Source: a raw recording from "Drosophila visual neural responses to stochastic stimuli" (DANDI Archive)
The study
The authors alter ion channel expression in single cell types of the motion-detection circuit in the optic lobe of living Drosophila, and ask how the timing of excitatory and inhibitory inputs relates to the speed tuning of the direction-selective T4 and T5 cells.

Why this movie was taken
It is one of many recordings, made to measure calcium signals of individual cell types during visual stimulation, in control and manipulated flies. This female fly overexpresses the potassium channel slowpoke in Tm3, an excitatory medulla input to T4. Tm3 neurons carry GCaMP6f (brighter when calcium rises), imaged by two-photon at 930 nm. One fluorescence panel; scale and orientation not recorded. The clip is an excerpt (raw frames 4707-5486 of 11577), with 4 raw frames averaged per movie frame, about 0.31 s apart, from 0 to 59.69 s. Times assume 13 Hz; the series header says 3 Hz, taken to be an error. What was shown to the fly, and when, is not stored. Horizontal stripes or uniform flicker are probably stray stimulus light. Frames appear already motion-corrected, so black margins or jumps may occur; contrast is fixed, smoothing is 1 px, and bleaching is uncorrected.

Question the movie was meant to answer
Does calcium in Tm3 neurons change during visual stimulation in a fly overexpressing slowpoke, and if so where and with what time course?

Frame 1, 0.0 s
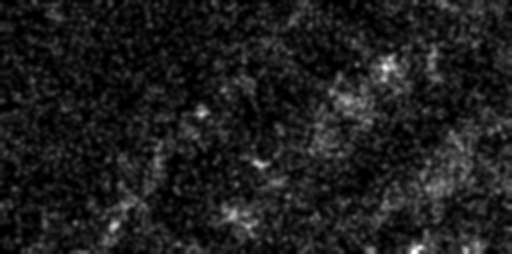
Tm3 neurons are columnar cells of the medulla, repeated across the visual map. From other work, they receive input from lamina neurons, chiefly L1, branch in several medulla layers and end in the lobula. They depolarise briefly when light increases, and their cholinergic output in medulla layer 10 excites T4 dendrites, where its timing relative to other inputs helps set direction and speed tuning. Slowpoke is a calcium-activated potassium channel: calcium entry and depolarisation open it, and potassium efflux pulls the membrane back down. Extra slowpoke should therefore shorten or shrink Tm3 responses, although faster repolarisation could also sharpen them. GCaMP6f reports calcium rather than voltage, and its own kinetics slow whatever is seen.

At the start, Tm3 calcium looks low to moderate and uneven. A row of fuzzy clumps, each probably the arbor of one or a few neighbouring columns, runs obliquely through the close-up, with one clump clearly brightest; a second, dimmer band lies roughly parallel, perhaps another arbor layer. Elsewhere there are only small bright spots and thin processes, and much of the field is near noise. One frame cannot separate resting calcium from differences in indicator expression or focal depth, so the brightest clump need not be the most active.

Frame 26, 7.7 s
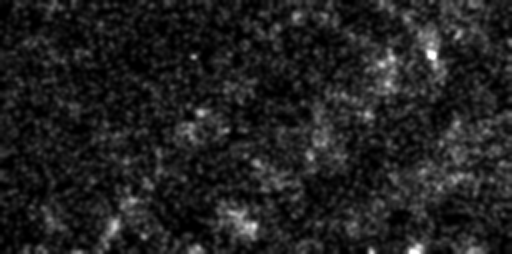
Tm3 calcium probably shifts locally rather than rising across the array, as would be expected if separate columns follow different points of the visual field. The clump that began brightest fades by about 2.5 s, when most arbors look dim, and partly recovers from 5.2 s. The small terminal or process beside it brightens modestly at 3.4 s and again at 5.5 s, then nearly doubles within 0.3 s to its strongest at 7.7 s. The clump beside it gains a little at the same time, so neighbouring arbors, or branches of one cell, may share the input. The broad parallel band also fades and then partly returns by 6.5 s.

A rise this quick would suit a Tm3 ON response to a light increment, and GCaMP6f could follow it. The same process drifting into focus is the main alternative, because spots at the field's edge brighten at 7.7 s too, and they come and go through the interval. Without stimulus times or a control fly, nothing here can be credited to slowpoke.

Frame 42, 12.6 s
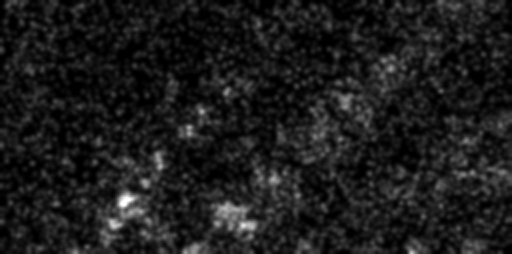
Tm3 calcium probably rises in short local pulses along the varicosity chain rather than across the array. The compact process that peaked at 7.7 s fades by 9.2 s and is nearly lost at 12.6 s. At the opposite end of the field, the lowest varicosity of the chain brightens modestly at 8.3 s and fades by 10 s. It brightens again at 11.4 s, reaches almost twice its usual signal at 11.7 s together with the neighbouring broad arbor, and has dimmed by 12.0 s. At 12.6 s the next varicosity along is brightest. The broad arbor dips between 11.7 and 12.6 s rather than staying bright.

The arbor and varicosities keep their places, so a sideways tissue shift alone fits poorly. A stimulus reaching adjacent columns in turn could do this, but one handover between two varicosities cannot establish a sweep. Focus drift remains possible, because spots at the nearby field edge dim as the chain brightens, and the broad arbor's dip could also be a change of depth. Rises this quick are compatible with brief Tm3 depolarisation despite extra slowpoke, but give no measure of the channel's effect.

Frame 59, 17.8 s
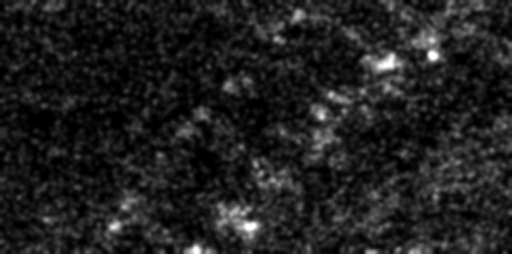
Tm3 calcium probably rises abruptly in several arbors at the end of this interval, after the earlier local activity has decayed. The lowest varicosity of the chain brightens again to a second peak at 13.2 s, as strong as the one at 11.7 s, and is back near its usual level by 14.2 s. The two lowest varicosities flare weakly together at 15.4 s. Return of the lowest varicosity after its neighbour had led weakens the idea of one orderly sweep along the chain, and suits repeated local pulses better.

The broad arbors in the neighbouring row stay diffuse and modest until 16.9 s, apart from a small rise near the far end at 14.5 to 15.1 s and a brief brightening midway along the row at 16.0 s. By 17.8 s the arbor at the far end of the row, a small spot beside it and part of the arbor at the opposite end are all bright, while the chain recovers only slightly. A shared light increment driving several columns could explain this, with rapid calcium entry despite extra slowpoke. However, the fuzzy far-end arbor also becomes compact as it brightens, so a focus shift onto terminals is a serious alternative, and whether the signal decays is not yet visible.

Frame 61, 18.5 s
==============================
- [Directions for this task] What you give back must be exactly the lines from the opening line of the entries through the line holding "Tm3 neurons are", with no pictures.

- [Result for this task]
Source: a raw recording from "Drosophila visual neural responses to stochastic stimuli" (DANDI Archive)
The study
The authors alter ion channel expression in single cell types of the motion-detection circuit in the optic lobe of living Drosophila, and ask how the timing of excitatory and inhibitory inputs relates to the speed tuning of the direction-selective T4 and T5 cells.

Why this movie was taken
It is one of many recordings, made to measure calcium signals of individual cell types during visual stimulation, in control and manipulated flies. This female fly overexpresses the potassium channel slowpoke in Tm3, an excitatory medulla input to T4. Tm3 neurons carry GCaMP6f (brighter when calcium rises), imaged by two-photon at 930 nm. One fluorescence panel; scale and orientation not recorded. The clip is an excerpt (raw frames 4707-5486 of 11577), with 4 raw frames averaged per movie frame, about 0.31 s apart, from 0 to 59.69 s. Times assume 13 Hz; the series header says 3 Hz, taken to be an error. What was shown to the fly, and when, is not stored. Horizontal stripes or uniform flicker are probably stray stimulus light. Frames appear already motion-corrected, so black margins or jumps may occur; contrast is fixed, smoothing is 1 px, and bleaching is uncorrected.

Question the movie was meant to answer
Does calcium in Tm3 neurons change during visual stimulation in a fly overexpressing slowpoke, and if so where and with what time course?

Frame 1, 0.0 s
Tm3 neurons are columnar cells of the medulla, repeated across the visual map. From other work, they receive input from lamina neurons, chiefly L1, branch in several medulla layers and end in the lobula. They depolarise briefly when light increases, and their cholinergic output in medulla layer 10 excites T4 dendrites, where its timing relative to other inputs helps set direction and speed tuning. Slowpoke is a calcium-activated potassium channel: calcium entry and depolarisation open it, and potassium efflux pulls the membrane back down. Extra slowpoke should therefore shorten or shrink Tm3 responses, although faster repolarisation could also sharpen them. GCaMP6f reports calcium rather than voltage, and its own kinetics slow whatever is seen.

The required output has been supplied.